Appian maps keys to a data type field. Appian also auto-generates a form for human-in-the-loop validation of automated extraction results. After this manual reconciliation of the extracted data, Appian will store and recall the mapping of the extracted key to an Appian field. This means over time, Appian learns to extract more information automatically.

We think you are going to get so much benefit out of Appian Document Extraction that we're giving you access to a pre-built application called Intelligent Document Processing (IDP). IDP takes advantage of all of the document extraction features, plus adds the capability to automatically classify documents, monitor the performance, and securely process documents across multiple teams. Check out the Intelligent Document Processing Documentation for more information.

This page walks you through how to use the document extraction functionality together. For more details about the individual smart services and functions, see the list below:

Benefits

Many companies currently extract data from their documents manually or use expensive, high-maintenance optical character recognition (OCR) software.

Appian's document extraction overcomes these challenges by using flexible AI to analyze documents and accurately extract text and data. Once the information is captured, you can take action on it within your Appian applications.

Common use cases for document extraction include:

  • Perform invoice processing: With this feature, you can quickly and accurately identify key data points like invoice number, date, total, and supplier within your invoices.
  • Find identifying information: Extract fields that help identify a customer or account. This provides valuable insight and a more holistic view of your records. For example: extract a claim number for claims processing.

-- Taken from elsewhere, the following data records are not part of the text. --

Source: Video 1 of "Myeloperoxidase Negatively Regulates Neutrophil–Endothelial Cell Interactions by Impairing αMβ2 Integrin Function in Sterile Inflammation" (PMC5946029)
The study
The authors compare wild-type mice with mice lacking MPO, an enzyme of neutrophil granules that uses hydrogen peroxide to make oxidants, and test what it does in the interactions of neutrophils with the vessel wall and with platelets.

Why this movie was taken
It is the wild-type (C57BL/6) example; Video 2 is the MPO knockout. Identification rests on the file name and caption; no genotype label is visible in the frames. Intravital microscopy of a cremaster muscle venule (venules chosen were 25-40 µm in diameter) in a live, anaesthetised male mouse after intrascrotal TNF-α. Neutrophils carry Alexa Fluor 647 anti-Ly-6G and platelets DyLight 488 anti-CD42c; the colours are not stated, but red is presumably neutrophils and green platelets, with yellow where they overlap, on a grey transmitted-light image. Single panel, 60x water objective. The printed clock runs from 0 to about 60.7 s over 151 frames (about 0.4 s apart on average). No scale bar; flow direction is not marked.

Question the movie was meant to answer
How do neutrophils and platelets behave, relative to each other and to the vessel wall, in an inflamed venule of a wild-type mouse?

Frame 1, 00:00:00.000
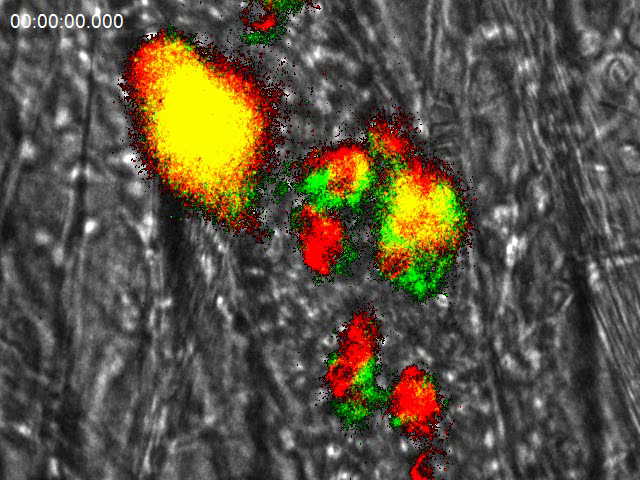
This cremaster venule carries blood out of muscle that TNF-α has inflamed, and its endothelium is the surface on which circulating neutrophils are recruited. In other work, TNF-α makes the endothelium display selectins and ICAM-1, so neutrophils roll, arrest through β2 integrins, crawl and may leave the vessel. Platelets can then bind the arrested neutrophils, through P-selectin to PSGL-1 and GPIb to Mac-1. MPO is present in this wild-type animal, and the comparison with the knockout asks whether its oxidants alter these contacts.

Recruitment is already well under way: at least half a dozen Ly-6G-positive neutrophils lie in the venule, which runs lengthwise between the striated muscle fibres. Most carry CD42c-positive platelets, some as a patch on one side or end of the cell, which suggests platelets bound to part of the neutrophil surface; one neutrophil is nearly bare. Two larger bodies are strongly positive for both markers. The smaller is probably a neutrophil–platelet cluster. The largest, beside the venule's edge, is so saturated that its overlap cannot prove platelet binding; it could be several cells or one that took up both antibodies.

A single frame cannot separate firm arrest from slow rolling or crawling, nor reveal flow direction.

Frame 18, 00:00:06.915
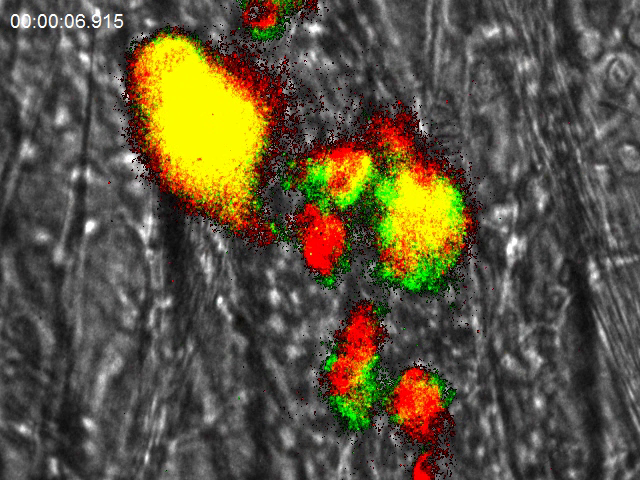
The neutrophils are held firmly while a platelet travels slowly along the vessel and reaches one of them. Each Ly-6G-positive cell keeps its place relative to the muscle over seven seconds, although the unlabelled blood beside it is completely replaced between frames, so they resist flow. Rolling neutrophils would usually travel several micrometres or more in this time, which favours arrest, known to depend mainly on the β2 integrin LFA-1, with Mac-1 serving the later crawling step (PMC3603207).

A compact CD42c-positive body, about the size of one platelet, appears at about 1.6 s in the lumen above the mixed cluster. It moves steadily toward the tip of the cluster's Ly-6G-rich upper end, and from 4.4 s it lengthens along that surface and merges with CD42c there. It covers about three-quarters of a neutrophil diameter in 3.6 s, roughly 2 µm per second if the neutrophil is about 10 µm wide. Free flow would carry it off within a frame, so it was probably translocating on short-lived bonds, and its path suggests that flow runs from the upper end of the field toward the lower.

The other CD42c patches stay on the same sides of their neutrophils, which supports stable adhesion over chance overlap.

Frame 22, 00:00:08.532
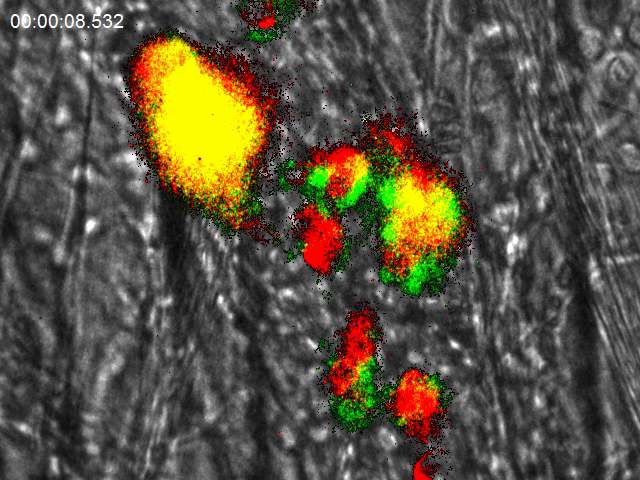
The neutrophils remain arrested over another 1.6 s, while a small platelet-sized body settles briefly beside the nearly bare one. From 7.3 s a compact CD42c-positive body lies against that neutrophil's flank facing the saturated body, and it stays close there, fading, through 8.5 s. Blood in the lumen is replaced between frames, so a body that lingers for over a second is probably a platelet held by a few bonds, to this neutrophil or to endothelium beside it.

A second contact on the same cell looks weaker. A small CD42c-positive tag below it stretches slightly away at 7.3 s, then is essentially gone within half a second. A loosely tethered platelet or fragment may have been pulled off by flow, but a tag this faint could also have left focus or dropped below the display threshold.

Most other platelets are held firmly, as the CD42c patches keep their places on the small neutrophils and the mixed cluster. The cluster's platelet-rich lower end persists, so its changes of outline are probably flicker. With less saturation, platelet signal stands out along its flanks and lower end and Ly-6G at its top, which fits platelets attached around one or more neutrophils better than a single double-stained cell.

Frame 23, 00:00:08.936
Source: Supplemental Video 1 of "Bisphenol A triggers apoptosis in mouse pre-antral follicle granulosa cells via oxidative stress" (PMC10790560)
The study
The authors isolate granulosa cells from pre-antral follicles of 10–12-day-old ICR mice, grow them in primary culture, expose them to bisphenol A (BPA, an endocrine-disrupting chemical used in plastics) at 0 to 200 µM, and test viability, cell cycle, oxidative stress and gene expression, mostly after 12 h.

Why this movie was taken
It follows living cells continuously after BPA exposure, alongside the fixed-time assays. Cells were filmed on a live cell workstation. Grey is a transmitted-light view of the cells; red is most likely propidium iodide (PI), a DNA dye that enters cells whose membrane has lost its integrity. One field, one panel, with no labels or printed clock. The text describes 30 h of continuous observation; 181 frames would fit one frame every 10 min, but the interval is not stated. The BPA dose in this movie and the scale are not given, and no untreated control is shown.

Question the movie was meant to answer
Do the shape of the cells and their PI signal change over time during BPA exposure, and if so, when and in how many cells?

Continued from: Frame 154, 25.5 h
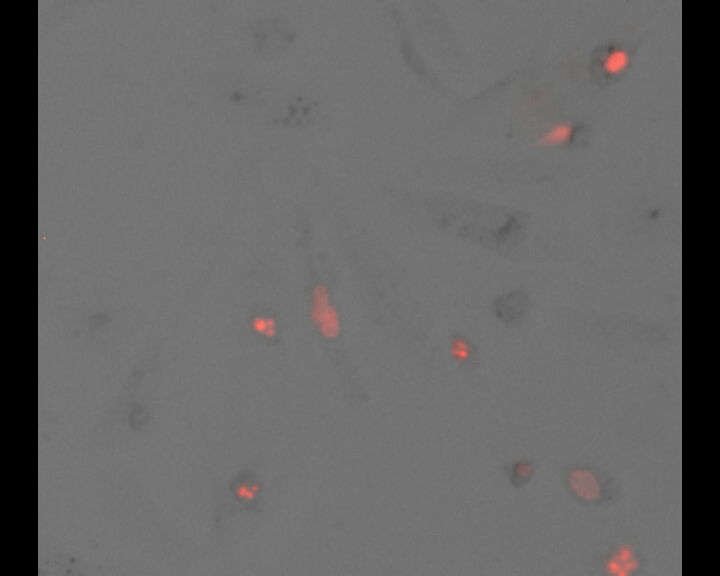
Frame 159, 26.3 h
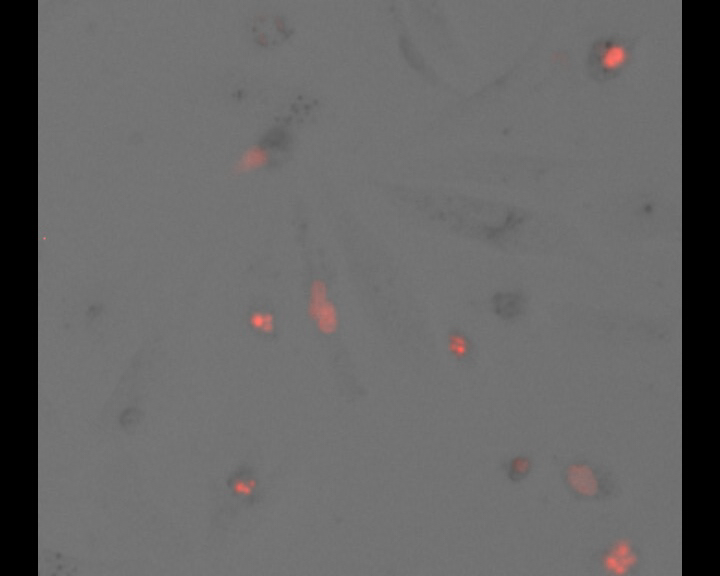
A ninth granulosa cell is probably losing its membrane: the cell near the top edge, left of centre, takes up faint PI at 26.3 h, having excluded it at 26.2 h. Its pale disc first broke into dark granules around a clear centre between about 25.7 and 26.0 h, so internal collapse seems to come shortly before leakage. The PI lies in several weak patches rather than one oval, which hints at fragmented chromatin, but one faint frame cannot settle that or fully exclude passing debris.

The disc-shaped cell below the granular one shrinks slightly and turns lumpy by 26.0 h without admitting PI. Blebbing or cytoplasmic collapse is likely, strengthening the suspicion that it is dying. The granular cell itself still excludes PI, and the corpse joined to the lower-left cell regains none, so its DNA loss is lasting.

The streaked corpse at upper right is gone by 25.7 h, and a similar blurred body crosses the upper-left granules only at 26.3 h. Both fit loose dead cells drifting in the medium, so I don't count them.

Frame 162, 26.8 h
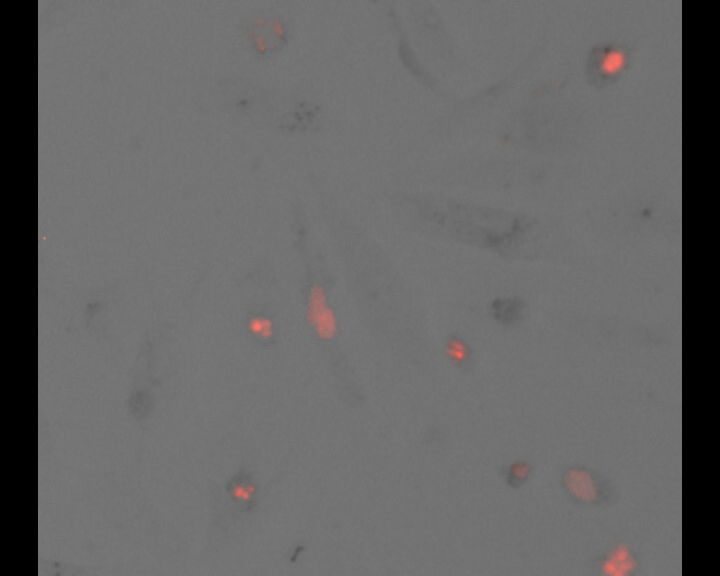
The ninth granulosa cell's death is now confirmed: PI remains in the cell near the top edge and strengthens over about half an hour, which rules out passing debris. The signal forms separate patches and arcs around an unstained centre, unlike the sixth cell's evenly filled nucleus. One possibility is chromatin condensed against the nuclear envelope, as seen in apoptosis elsewhere; nuclear fragments pushed around a vacuole would look similar.

The blurred corpse over the upper-left granules is gone by 26.5 h. The granules remain without PI, confirming that it was only drifting past. No other attached cell admits PI. The lumpy cell below the granular one still excludes it, so its membrane has held for at least 45 min after it turned lumpy.

At lower left, the spindle-shaped cell and its PI-negative corpse move together past anchored neighbours, so the cell is carrying the corpse. Engulfment explains this well; a corpse stuck to its surface would travel the same way.

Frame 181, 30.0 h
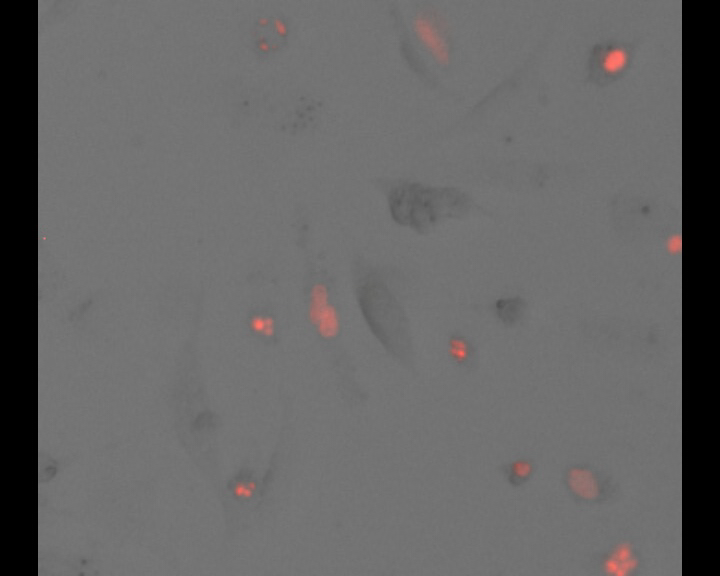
A tenth granulosa cell loses its membrane: a thin, spread cell near the top, beside the narrowed one. It excludes PI at 29.0 h, admits a trace at 29.2 h and brightens in place for about 40 min, unlike a corpse drifting in. PI fills one smooth, elongated nucleus, and no contraction comes first, so this death looks necrotic and shape gave no clear warning.

Two more cells enter the collapse that preceded earlier deaths. The thin cell beside the central corpse narrows into a dark spindle by 29.0 h and then shortens; the granular cell right of centre, spread through 29.5 h, is a lumpy mass by 30.0 h, probably as actomyosin tension overcame its adhesions. Both exclude PI, as does the shrunken cell below.

The ninth cell's PI resolves into peripheral bodies, supporting condensed or fragmented chromatin. The lower-left cell spreads and migrates toward the second corpse, keeping the PI-negative corpse within its outline, which strengthens engulfment.

Eight of ten timed membrane failures came after 17.5 h and only one in full view before 12 h, so a 12-h PI reading would miss most. In bovine granulosa cells a high BPA dose raised caspase-9 activity at 12 h and was lethal by 48 h [PMC9650025], but without a control BPA's contribution here remains unproven.

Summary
Granulosa cells normally surround and feed the oocyte; here they survive as a thin, attached layer whose intact membranes exclude PI. At 0 h no nucleus admits PI, and the living cells keep moving their granules and remodelling their shapes for many hours. One attached cell contracts at 6.3–6.8 h and admits PI by 7.0 h; a second follows by 15.0 h. From about 16 h contractions cluster, and eight more membranes fail between 17.5 and 29.2 h.

Most dying cells first withdraw their edges and become compact, probably as actomyosin tension overcomes failing adhesion. Later the membrane ruptures, PI reaches the DNA, and the cytoplasm often loses contrast, probably by leaking out. Contraction followed by fragmented chromatin fits apoptosis ending in secondary necrosis in several cells; others keep smooth nuclei and look more necrotic, and the tenth admits PI while still spread. A loose corpse at lower left loses its PI between about 10 and 22.5 h and is then carried by a living cell, probably after engulfment. By 30.0 h, two more cells have collapsed without PI, while others remain spread.

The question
Yes: both shape and PI signal change, mostly late. I could time ten membrane failures, at about 7.0, 14.8, 17.7, 19.3, 19.5, 22.7, 24.0, 25.0, 26.3 and 29.2 h. An eleventh probably occurred near 9.7 h at the top edge, mostly out of view. The frames at 9.2, 18.8, 24.8 and 30.0 h show the accumulation. Shape change usually came first, so PI undercounts cells in trouble.

The movie answers when clearly, but how many only partly: thin borders prevent a reliable total, so I cannot give a percentage. Loose corpses inflate raw PI counts, and a corpse that loses its DNA drops out of them. Without a control or known dose, it cannot show that BPA caused these deaths.

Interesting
1. Dead nuclei differ: some PI-positive chromatin is fragmented, while the central, sixth and tenth cells keep smooth nuclei. BPA, or culture itself, may trigger more than one death pathway. The difference is clear, the pathways uncertain. Test with a caspase-3/7 reporter and annexin V alongside PI, with caspase or necroptosis inhibitors.

2. The delay from shape change to rupture ranges from under an hour to about 21 h in the rounded lower-right cell, and the tenth cell showed no contraction at all. Membrane repair or energy reserves may differ between cells. The range is well supported, though the rounded cell was already compact at the start. Test by imaging mitochondrial potential, ATP and reactive oxygen species in single cells, with an untreated control.

3. Two corpses have opposite fates. The first dead cell keeps its PI for about 23 h, while the lower-left corpse loses over 99% of it in about 12 h, then joins a spread cell and travels with it. Non-professional phagocytes such as epithelial cells can engulf corpses [PMC5712531], and phagocytes digest corpse DNA with lysosomal DNase II [PMC3596287], so a granulosa cell may be clearing its dead neighbour despite BPA. Fading and shared movement are clear; engulfment is probable, since the corpse could lie on top and lose DNA to free nucleases. Test by feeding pH-sensitive, labelled apoptotic cells to cultures with and without BPA, with an engulfment inhibitor and confocal sections.

Selecting document types to process

Before you get started, it is important to understand what kind of documents work best for data extraction.

Use supported files

Appian Document Extraction supports files that meet the following standards:

  • File type supported: PDF
  • Maximum file size: 15 pages or 7 MB

Use forms with similar information

Document extraction works best with forms that tend to contain similar information in each document. For example, almost all invoices will have an invoice number and total and almost all purchase orders will have a PO number and purchaser.

invoice examples

Use forms with clearly labeled values

Document extraction also works best with forms that have clearly labeled values to help extract data from the document.

For example, the following form contains numerous labels and values associated with those labels, such as the label INVOICE and the value 101 and the label DATE and the value MAR 20, 2020.

Purchase order good example

Don't use documents with big blocks of text

Since Appian Document Extraction is meant to extract labels and values, extracting paragraphs of text is not a good use case for it. If you need to extract paragraphs of text, try using the Google Cloud Vision Connected System.

Paragraph bad example

Likewise, if you need to find specific information in text, such as footnotes in a document, you will be better served by the Google Cloud Vision Connected System along with expressions to analyze the output.

Footnotes bad example

Getting Started

The instructions below provide an overview of how to set up and create a simple document extraction process.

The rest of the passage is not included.